The USDA strongly discourages limiting distribution of data to project or personal websites only. Similarly, in most cases it is insufficient to make data available only on request. The USDA prefers researchers deposit data in a trusted/certified long-term preservation and archiving environment.
Other items to cover include:
- Specify plans to create a catalog record for publicly available datasets in the Ag Data Commons if funded by USDA, regardless of where you plan to publish datasets.
- Outline restrictions such as copyright, proprietary and company secrets, confidentiality, patent, appropriate credit, disclaimers, or conditions for use of the data.
- Indicate how you will ensure that appropriate funding project numbers (e.g. CRIS numbers such as NIFA award numbers or ARS project numbers) will be cited with the data.
5. Roles and Responsibilities
Describe information about project team members and tasks associated with data management activities over the course of the project.
- Note who will primarily ensure DMP implementation.
- This is particularly important for multi-investigator and multi-institutional projects. This may consist of a named data manager or responsibility via role.
- Define key roles of the DMP team.
- Appropriate for larger scale projects – identify who will do which tasks.
- Provide a contingency plan in case key personnel leave the project.
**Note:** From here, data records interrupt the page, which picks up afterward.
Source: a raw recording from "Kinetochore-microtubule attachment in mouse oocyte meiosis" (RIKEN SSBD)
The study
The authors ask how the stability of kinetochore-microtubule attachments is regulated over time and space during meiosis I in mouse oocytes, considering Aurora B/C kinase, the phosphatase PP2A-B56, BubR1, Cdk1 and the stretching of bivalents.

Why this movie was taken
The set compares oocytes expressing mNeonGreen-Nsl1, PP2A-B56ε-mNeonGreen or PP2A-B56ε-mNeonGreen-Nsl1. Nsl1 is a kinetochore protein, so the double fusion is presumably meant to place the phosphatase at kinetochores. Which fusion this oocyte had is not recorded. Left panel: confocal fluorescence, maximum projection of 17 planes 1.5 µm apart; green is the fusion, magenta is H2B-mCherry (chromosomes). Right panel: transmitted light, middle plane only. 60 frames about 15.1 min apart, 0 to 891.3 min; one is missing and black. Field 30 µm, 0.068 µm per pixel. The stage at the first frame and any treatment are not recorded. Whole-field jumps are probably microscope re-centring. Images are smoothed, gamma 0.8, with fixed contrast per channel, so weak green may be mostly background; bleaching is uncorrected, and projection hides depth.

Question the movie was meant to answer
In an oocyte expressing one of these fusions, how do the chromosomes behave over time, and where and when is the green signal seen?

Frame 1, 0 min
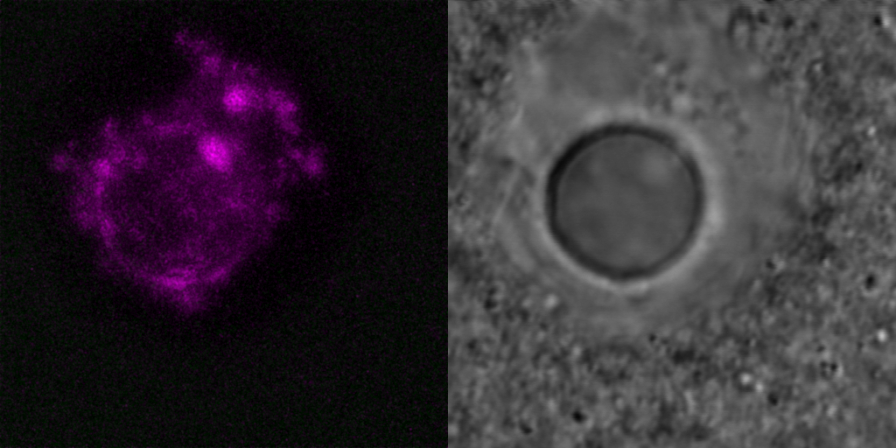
This is the nucleus of a mouse oocyte that has not yet built a spindle. In meiosis I, Cdk1 activation dissolves the nuclear envelope, 20 bivalents condense, and microtubules form a spindle around them. Kinetochores then capture microtubules. From other work, Aurora B/C destabilises these attachments, while PP2A-B56, recruited by BubR1, opposes it and lets attachments stabilise as bivalents stretch. The fusion expressed here, either kinetochore Nsl1, the phosphatase subunit, or both joined, tests where the protein sits and, if phosphatase is tethered, whether chromosome behaviour changes.

The oocyte is still at the germinal vesicle stage. A nucleolus about 10 µm across remains intact, and the diffuse fusion fills the cytoplasm but is kept out of a round zone about 20 µm across, so the nuclear envelope is still an effective barrier. H2B-mCherry marks chromatin wrapped around the nucleolus as a shell, with clumps and strands reaching into the nucleoplasm; the brightest clumps are probably pericentromeric heterochromatin. This surrounded-nucleolus arrangement is known from fully grown, transcriptionally quiet oocytes competent to mature. Individual bivalents cannot be resolved, so condensation is incomplete. The fusion shows no kinetochore foci, as expected if most of it has not yet reached the chromosomes.

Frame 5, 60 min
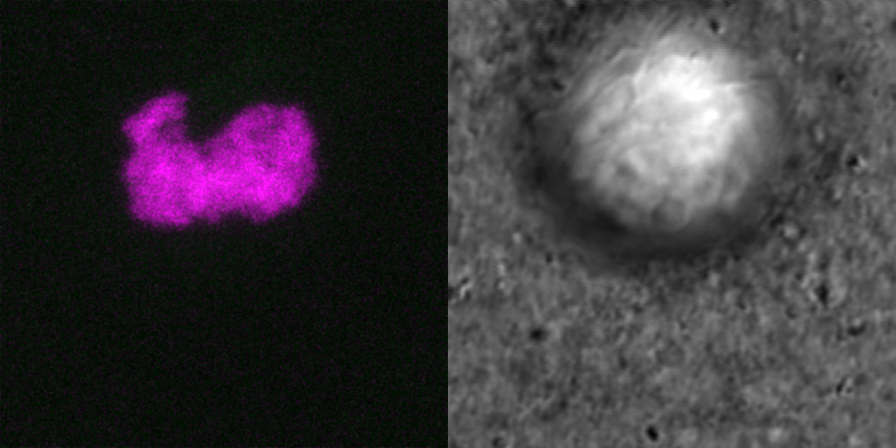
The oocyte has gone through germinal vesicle breakdown and entered meiosis I. The nucleolus and its chromatin shell persist until 30 minutes inside a nucleus whose outline is traceable at 15 and 30 minutes, and the diffuse fusion is still shut out of it at 15. At 30 minutes the fusion is weakly entering, at about half the cytoplasmic level; by 45 minutes it fills the former nuclear area more strongly than the surrounding cytoplasm. The barrier therefore fails around 30-45 minutes. At the same step the hollow shell becomes a ragged solid mass, about 13 by 9 µm at 60 minutes, down from roughly 18 µm across. Such an abrupt change fits Cdk1 activation, which disperses the nucleolus, dissolves the envelope and drives condensation. H2B-mCherry brightens, probably through compaction and perhaps added loading from the cytoplasm. Early microtubules, or actin, may be gathering the chromosomes, but neither is labelled.

Individual bivalents remain unresolved, and the fusion, though now enriched around the chromosomes, shows no kinetochore foci.

The refractile sphere arriving at 30 minutes coexists with the nucleolus, so it is a separate body, probably an injection oil droplet. It now overlies the chromosomes and hides any envelope remnants.

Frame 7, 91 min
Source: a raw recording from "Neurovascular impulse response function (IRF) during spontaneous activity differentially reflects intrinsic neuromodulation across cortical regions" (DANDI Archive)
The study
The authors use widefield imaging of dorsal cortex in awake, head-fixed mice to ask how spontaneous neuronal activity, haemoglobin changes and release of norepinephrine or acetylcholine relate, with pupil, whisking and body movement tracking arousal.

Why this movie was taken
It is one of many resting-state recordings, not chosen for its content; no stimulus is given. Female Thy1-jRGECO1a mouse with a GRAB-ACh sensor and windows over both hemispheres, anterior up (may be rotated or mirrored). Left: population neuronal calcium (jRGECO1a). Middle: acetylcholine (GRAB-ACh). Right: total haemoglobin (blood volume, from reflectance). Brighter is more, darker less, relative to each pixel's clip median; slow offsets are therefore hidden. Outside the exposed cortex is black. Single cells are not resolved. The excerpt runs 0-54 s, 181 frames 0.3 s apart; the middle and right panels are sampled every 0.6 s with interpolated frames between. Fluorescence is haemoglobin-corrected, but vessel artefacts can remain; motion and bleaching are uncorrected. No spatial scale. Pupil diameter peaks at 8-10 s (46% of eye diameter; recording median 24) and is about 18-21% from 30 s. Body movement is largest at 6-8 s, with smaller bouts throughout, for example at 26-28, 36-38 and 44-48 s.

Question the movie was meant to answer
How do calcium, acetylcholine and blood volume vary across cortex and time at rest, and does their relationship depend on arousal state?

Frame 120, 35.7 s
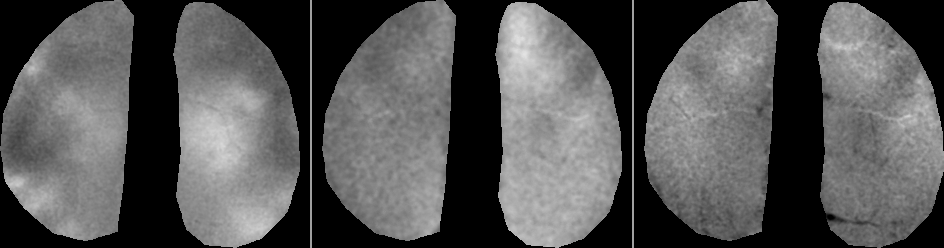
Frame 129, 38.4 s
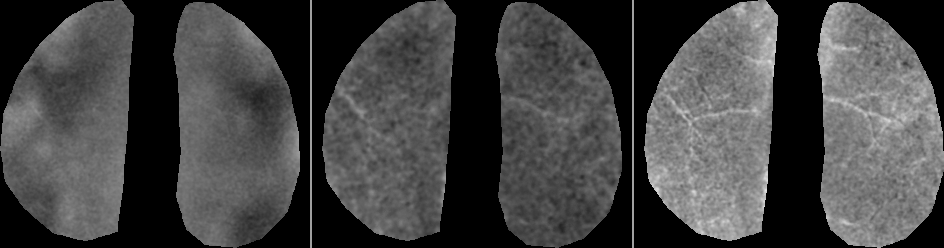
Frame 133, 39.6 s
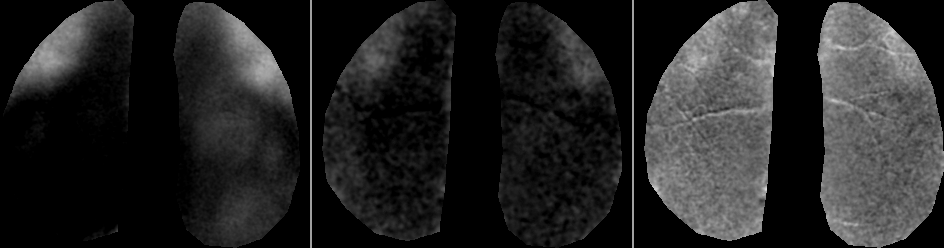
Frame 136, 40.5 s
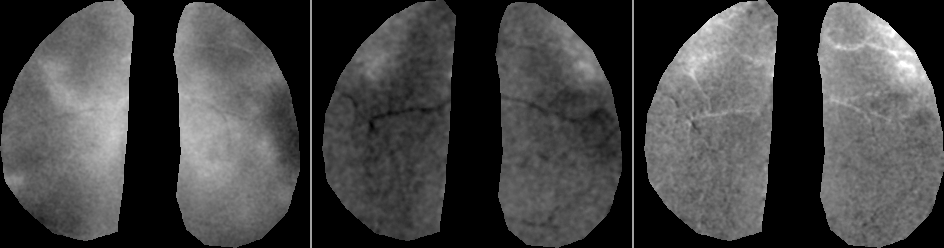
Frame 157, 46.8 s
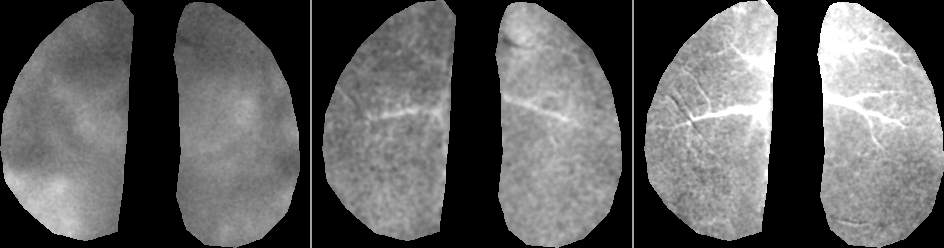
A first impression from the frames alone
Near-global calcium collapse lasting about one frame, with paired anterolateral cortex still firing and a patchy restart. Seen: by 39.6 s calcium is far below median over nearly all of the first hemisphere and much of the second, while anterolateral cortex is bright on both sides. By 39.9 s most cortex is near median, with a bright posterolateral focus in the second hemisphere and low posterolateral patches, and by 40.5 s medial cortex is high. Nothing else in the clip is as deep. The silence comes after a movement bout, with a small pupil and the deepest acetylcholine trough. Inference: a brief cortex-wide off-period, with anterolateral networks spared or driving it and a regional rebound. The fast fall and recovery are demanding for a calcium indicator, so an optical fault must be excluded first. The spared anterolateral sites and unequal hemispheres argue against simple lamp flicker.

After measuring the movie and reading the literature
Brief cortex-wide calcium dips recur in resting mice
In a resting mouse, neuronal calcium dropped over three quarters of the visible cortex in one sampled frame while two small front-side patches stayed above their usual level; broad brief dips also appear in all five other recordings opened, which suggests ordinary resting activity more than a camera fault, though no recording of nerve firing was available to prove it.

Raw light levels, full-rate frames and electrical recordings were not available, so a lamp fault at this frame and true neuronal silence both remain directly untested.

The dip itself is there. At frame 133 three quarters of the cortex lies more than 3% below its median, the lowest mean of the clip in both hemispheres, while two small anterolateral foci stay above median. A larger anterolateral box is only near median, and the foci were fading. The left side is clipped to black over 58% of its area, which exaggerates the asymmetry. Because values are relative to a clip median, 'low' does not mean silent; and taking every third frame makes any short event look like a single frame.

Evidence on a fault is mixed. The system lights one LED per exposure, so normal haemoglobin and acetylcholine prove little. In the unclipped hemisphere medial cortex recovered one frame later and posterior cortex did not. The dip is more uneven than 91% and 81% of simulated uniform dips in the two hemispheres, suggestive only, and a component fit accepts a uniform offset. Vessel motion is not seen, with an injected control detected.

Repetition favours biology. Broad dips covering 41-85% of pixels occur in 5 of 5 other movies, though 4 of 5 under two stricter measures, and only 2 of 5 are as broad as this one. Their extent exceeds that of independently shifted regions in 6 of 6 clips, although shared lamp noise would do so too. Some are confined to part of the cortex, unlike a lamp dip. The indicator is fast enough. I favour a widespread low-activity phase of resting dynamics at about 70%.

The rest of the interpretation fares worse. No rebound beyond chance appears in any of 6 clips. Other dips occur at ordinary acetylcholine levels. Dark fraction declines with movement and pupil over clips, but at the deepest frame each was below its clip median in only 3 of 6. Anterolateral cortex was at or above median on both sides in 3 of 10 two-hemisphere events and clearly low in 6, so a spared or driving network is not supported. A later anterolateral blood-volume rise fits real local activity here.

The nearest paper opened, PMC5444901, describes alternating active and silent cortical states in quiet wakefulness. What is added is one wide map of a brief dip with uneven recovery. The source paper could not be found.

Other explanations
1. One-frame 565 nm lamp or exposure fault (about 20%). LEDs fire one per camera frame, so normal haemoglobin and ACh do not exclude it. Against: uneven depth and region-specific recovery, and partial dips elsewhere. For: one sample, near-global, and the offset fit and injection test do not exclude it. Partial dips in other clips do not prove that this frame is free of a fault.

2. Motion or focus (under 5%). At frame 133 correlation with the vessel pattern is 0.01 and with its horizontal and vertical gradients 0.03 and -0.06, all ordinary for the clip. Injecting a vessel pattern of 0.05% dF/F gives 0.19, so the test is sensitive to vessel pattern; no real motion frame was available as control. Movement is low in that bin (4.8 mV, clip median 9.5).

3. Haemoglobin correction spike (under 5%). No haemoglobin step or vessel shape.

4. Display scaling, median subtraction or excerpting. Clipping exaggerates left-right contrast and hides true depth. Median subtraction means 'low' is relative to a clip median raised by active periods, so absolute silence is not shown. Sampling every third frame makes a short event look like a single frame. Smoothing and scaling cannot create a one-frame drop. Interpolation affects only ACh and haemoglobin; frame 133 is a sampled frame there.

5. Anterolateral network drives the silence. Unsupported: activity began about 0.9 s earlier, was fading, and 6 of 10 two-hemisphere events have low anterolateral cortex.

6. Sleep intrusion rather than quiet wakefulness. Not testable without EEG or muscle tone.

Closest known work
NEAREST: PMC5444901 (opened in passages). Describes large-scale alternation of active and silent cortical states in quiet wakefulness, with frequent up-down transitions by patch clamp in awake mice. Same: brief low-activity phases in resting mice. Differs: single cells. Left as new here: only a wide calcium map of one event with uneven recovery.

PMC5401891 (opened in passages): voltage imaging of global slow waves over one or two hemispheres from barbiturate anaesthesia to awakening. Differs: classifies active waves, not dips at rest.

PMC5648115 (opened in passages): delta-band GCaMP6 maps in anaesthetised and awake mice, discussing up and down states. Differs: averaged connectivity, no single events.

PMC7758730 (opened in passages): widefield low-frequency (3-6 Hz) power is higher when the pupil is small. Differs: task data.

PMC7758068 (opened; abstract and references returned): head-fixed mice often fall asleep. Differs: haemodynamics, no mesoscale calcium in the text read.

PMC4686423 (not opened, abstract only): slow waves with neuronal silence at low arousal are locally regulated.

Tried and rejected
The first V-dip count compared with the higher neighbour; redone, first version not used. An earlier statement that bilateral anterolateral sparing occurs elsewhere only in the same mouse was based on selected frames; measuring all events corrected it. Principal-component offset fits did not separate lamp from biology. Uniform-dip injection was suggestive only. Specific rebound: not found in 0 of 6 clips beyond chance. ACh link: not consistent. Motion test relies on an injected control because no calcium frame correlates above 0.13 with vessels. Kinetic implausibility rejected.

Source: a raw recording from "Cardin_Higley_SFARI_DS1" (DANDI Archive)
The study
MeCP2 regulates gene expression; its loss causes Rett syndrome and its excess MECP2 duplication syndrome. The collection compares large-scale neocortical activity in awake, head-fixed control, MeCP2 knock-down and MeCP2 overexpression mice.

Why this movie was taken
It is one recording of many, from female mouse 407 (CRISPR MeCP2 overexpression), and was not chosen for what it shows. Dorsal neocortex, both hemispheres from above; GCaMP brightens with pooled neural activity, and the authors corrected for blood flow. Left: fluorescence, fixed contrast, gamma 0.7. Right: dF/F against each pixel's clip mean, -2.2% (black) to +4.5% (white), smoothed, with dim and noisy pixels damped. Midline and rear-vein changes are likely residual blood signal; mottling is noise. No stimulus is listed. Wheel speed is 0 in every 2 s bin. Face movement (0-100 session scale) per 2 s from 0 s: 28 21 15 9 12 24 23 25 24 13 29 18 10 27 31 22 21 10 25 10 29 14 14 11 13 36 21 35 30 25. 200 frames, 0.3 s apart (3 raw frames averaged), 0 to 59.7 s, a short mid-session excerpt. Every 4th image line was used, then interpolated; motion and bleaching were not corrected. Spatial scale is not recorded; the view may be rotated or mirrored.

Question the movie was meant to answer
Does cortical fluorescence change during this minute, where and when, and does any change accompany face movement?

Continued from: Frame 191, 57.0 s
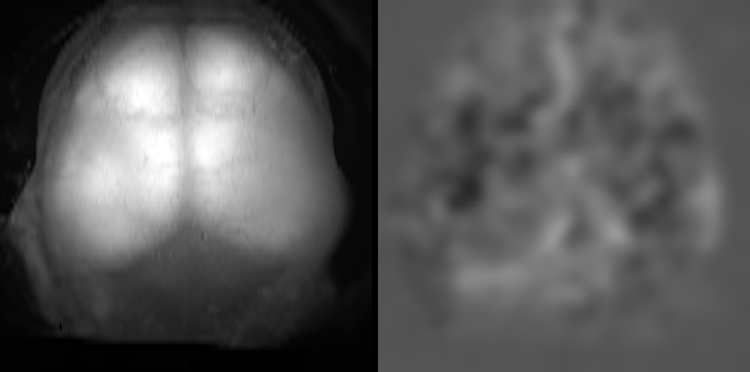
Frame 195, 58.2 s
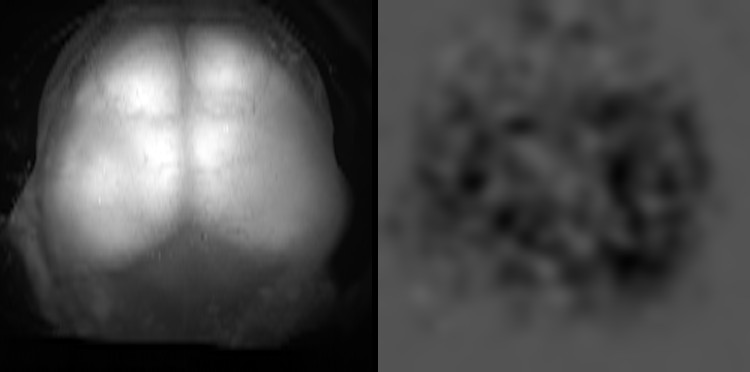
The cortex interrupts its decline with a brief medial rebound, then drops into a deeper, bilateral low. At 57.3 s GCaMP rises to roughly 1-1.5% above average in frontal, medial and posterior cortex while mid-lateral patches stay near or below average. The rise weakens by 57.6 s. By 57.9 s lateral and posterolateral areas on both sides are about 0.5% below average, and by 58.2 s they reach about -1%, with central cortex, probably somatosensory and parietal, near -0.5% and frontal areas closer to average.

Medial networks probably received one last pulse of shared excitation before that drive failed more widely. The rear and midline brightening at 57.3 s may partly be blood signal, but the final low extends well away from the veins, which favours reduced neuronal activity. The shallow, regional low I described at 57.0 s thus becomes widespread after all.

Face movement eases only from 30 to 25, and the fall begins in the higher bin, so this low needs no matching stillness.

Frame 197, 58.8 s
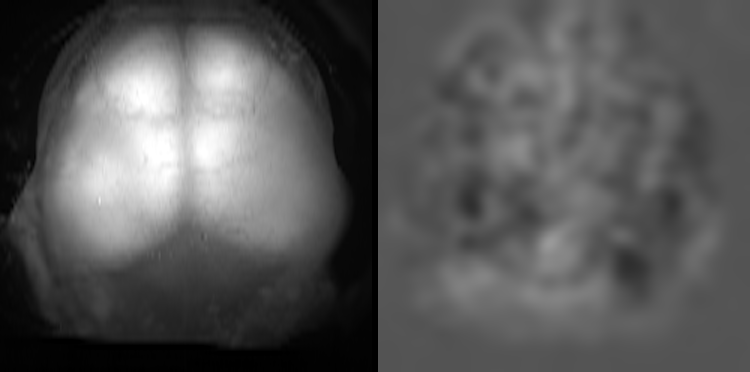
The cortex climbs out of its bilateral low within 0.6 s, so the widespread trough at 58.2 s was brief and not a settled quiet state. At 58.5 s GCaMP recovers above average only beside the posterior midline on one side, while lateral patches on both sides stay clearly low. By 58.8 s frontal, medial and central cortex is near or up to about 1% above average. A lateral patch on each side, probably somatosensory cortex, remains below average, as does a posterolateral patch in one hemisphere, probably visual cortex.

Shared thalamic or corticocortical excitation has probably returned to both, but more strongly to medial and frontal networks, as at 1.2 s; lateral cortex rises in the same frame by somewhat less. The earliest posterior recovery is less certain, because it is one-sided and sits at the midline and rear margin, and may be blood signal; the later spread into central cortex of both hemispheres looks more neuronal, though a brightness change could contribute.

Low and recovery share one face-movement bin (25), so movement cannot be tied to the switch.

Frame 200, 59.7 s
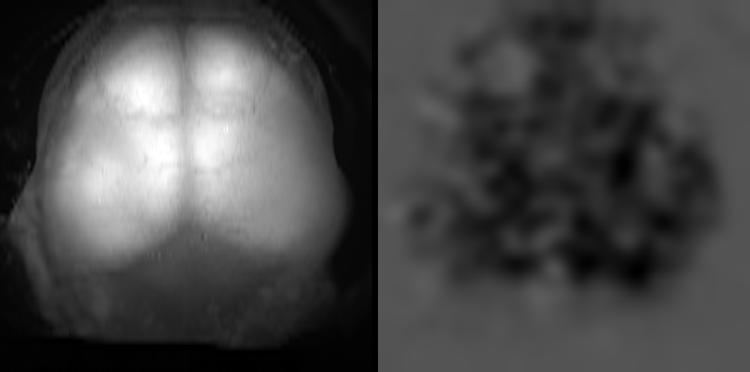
The cortex loses its partial recovery and ends the minute in a low spanning both hemispheres. Medial and central cortex is still slightly above its clip average at 59.1 s while lateral patches stay low. By 59.4 s lateral and posterior areas have sunk further, with central medial cortex holding near average, and by 59.7 s that too has fallen: GCaMP is roughly 1-1.5% low over much of the sheet, apart from a frontal patch in one hemisphere.

Medial cortex falls as steeply as lateral cortex, so shared excitatory drive has probably failed in both, with lateral networks starting from the lower level, as at 29.7-30.0 and 56.7 s. The low extends well away from the veins, which favours reduced firing, though blood signal or a brightness change could deepen it.

The low at 58.2 s, the recovery and this fall share one face-movement bin (25). Over the minute, 2 s averages of cortical signal and face movement do rise and fall together (correlation about 0.6), but the frontal midline strip follows movement at least as well (about 0.7), so neuronal coupling is likely yet not separable from blood signal. Without a matched control, none of it can be assigned to MeCP2.

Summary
Dorsal cortex of this awake, stationary mouse alternated between low and raised activity every second or two, usually in both hemispheres together. GCaMP pools calcium from many cell bodies and neuropil, so these swings probably reflect shared thalamic, corticocortical or neuromodulatory drive waxing and waning, smoothed by indicator decay. The minute began low (0.0 s), rose briefly at 1.2 s, and cycled through further lows and rises (13.2, 15.6, 20.4 s). Some events were regional: anterolateral cortex on both sides at 9.0 s and more strongly at 40.5 s, where one hemisphere led by 0.3-0.6 s; posterolateral patches from 24.6-25.2 s that preceded a broad rise at 27.0 s; and frontal cortex at 33.3 and 49.2-49.5 s. Activity stayed raised from 27.0 to 29.1 s, fell sharply by 29.4 s, and was then mostly subdued, apart from brief broad rises at 36.6-36.9 and 41.4 s, until about 48.6 s. Repeated surges followed at 51.6, 53.4, 54.3 and 55.2 s, strongest medially and posteriorly, before a bilateral low at 59.7 s.

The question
The movie answers this partly. Cortical fluorescence clearly changes, by roughly -1.6% to +3% averaged over cortex away from the large veins. In 2 s averages it follows face movement (correlation about 0.6, higher than any time-shifted alignment; about 0.4 without the last 10 s). The broad rises at 27.0, 29.1, 41.4, 50.7, 54.3 and 55.2 s fall in bins of 27-36. The link is imperfect: the lows at 0.0 and 59.7 s fall in bins of 28 and 25, the 53.4 s surge in a bin of 21, and the 9.0 s event in a bin of 12. The frontal midline strip follows movement at least as well (about 0.7), and the mapped changes track the plain fluorescence so closely that no separate blood correction is evident in them, so blood signal could inflate the coupling. Vessels show no measurable sideways shift, so sliding of the brain is not the main explanation; movement in depth or brightness changes remain possible. One control mouse's clip, which includes running, shows swings at least as large and tighter coupling, so nothing here points to MeCP2.

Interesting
1. Lateral cortex, probably somatosensory, often crosses below average before medial cortex (29.7-30.0, 56.7, 59.4 s), but the two usually fall in the same frame; lateral cortex simply starts lower. A common drive may reach medial networks more strongly. Moderately sure of the pattern, unsure of cause, since dim edges are damped. Test with atlas-registered lag analysis at full frame rate, then thalamic silencing.

2. Events start in different places: posterolaterally at 24.6-25.2 s, anterolaterally at 9.0 and 39.6-40.5 s, laterally then frontally at 46.5-49.5 s. Cortex may have several internal initiation sites, with the callosum recruiting the opposite side; in other awake mice, callosal activity supports interhemispheric correlation in quiet wakefulness (PMC8253780). Moderate confidence for the repeated anterolateral event, low for the rest. Test by clustering many onsets with reflectance controls, then callosal silencing.

3. Some events begin within low face-movement bins (24.6-25.2, 39.6, 46.5-49.5 s), and cortical signal correlates with movement in the next bin (about 0.5) but not the previous one. Arousal-related drive could build before the face moves, or short twitches could be averaged away; cholinergic and noradrenergic axons track whisker movement across dorsal cortex in other mice (PMC10238096). Low confidence. Test with frame-rate face video, pupil tracking and neuromodulator sensors, comparing lags in control, knock-down and overexpression mice.

- For example, if data are managed individually or collaboratively on a platform such as ARS SCINet, and an investigator leaves, note who becomes responsible for the data.
- Describe what resources are needed to carry out the DMP.
- If the DMP execution requires funds, add them to the budget request and budget narrative. Projects must budget for sufficient resources to implement the proposed DMP. For example, there may be data publication charges, data storage charges, or salary for data managers.
6. Monitoring and reporting
Include information about how the researcher plans to monitor and report on implementation of the DMP during and after the project, as required by funder. This may include progress in data sharing (publications, database, software, etc.).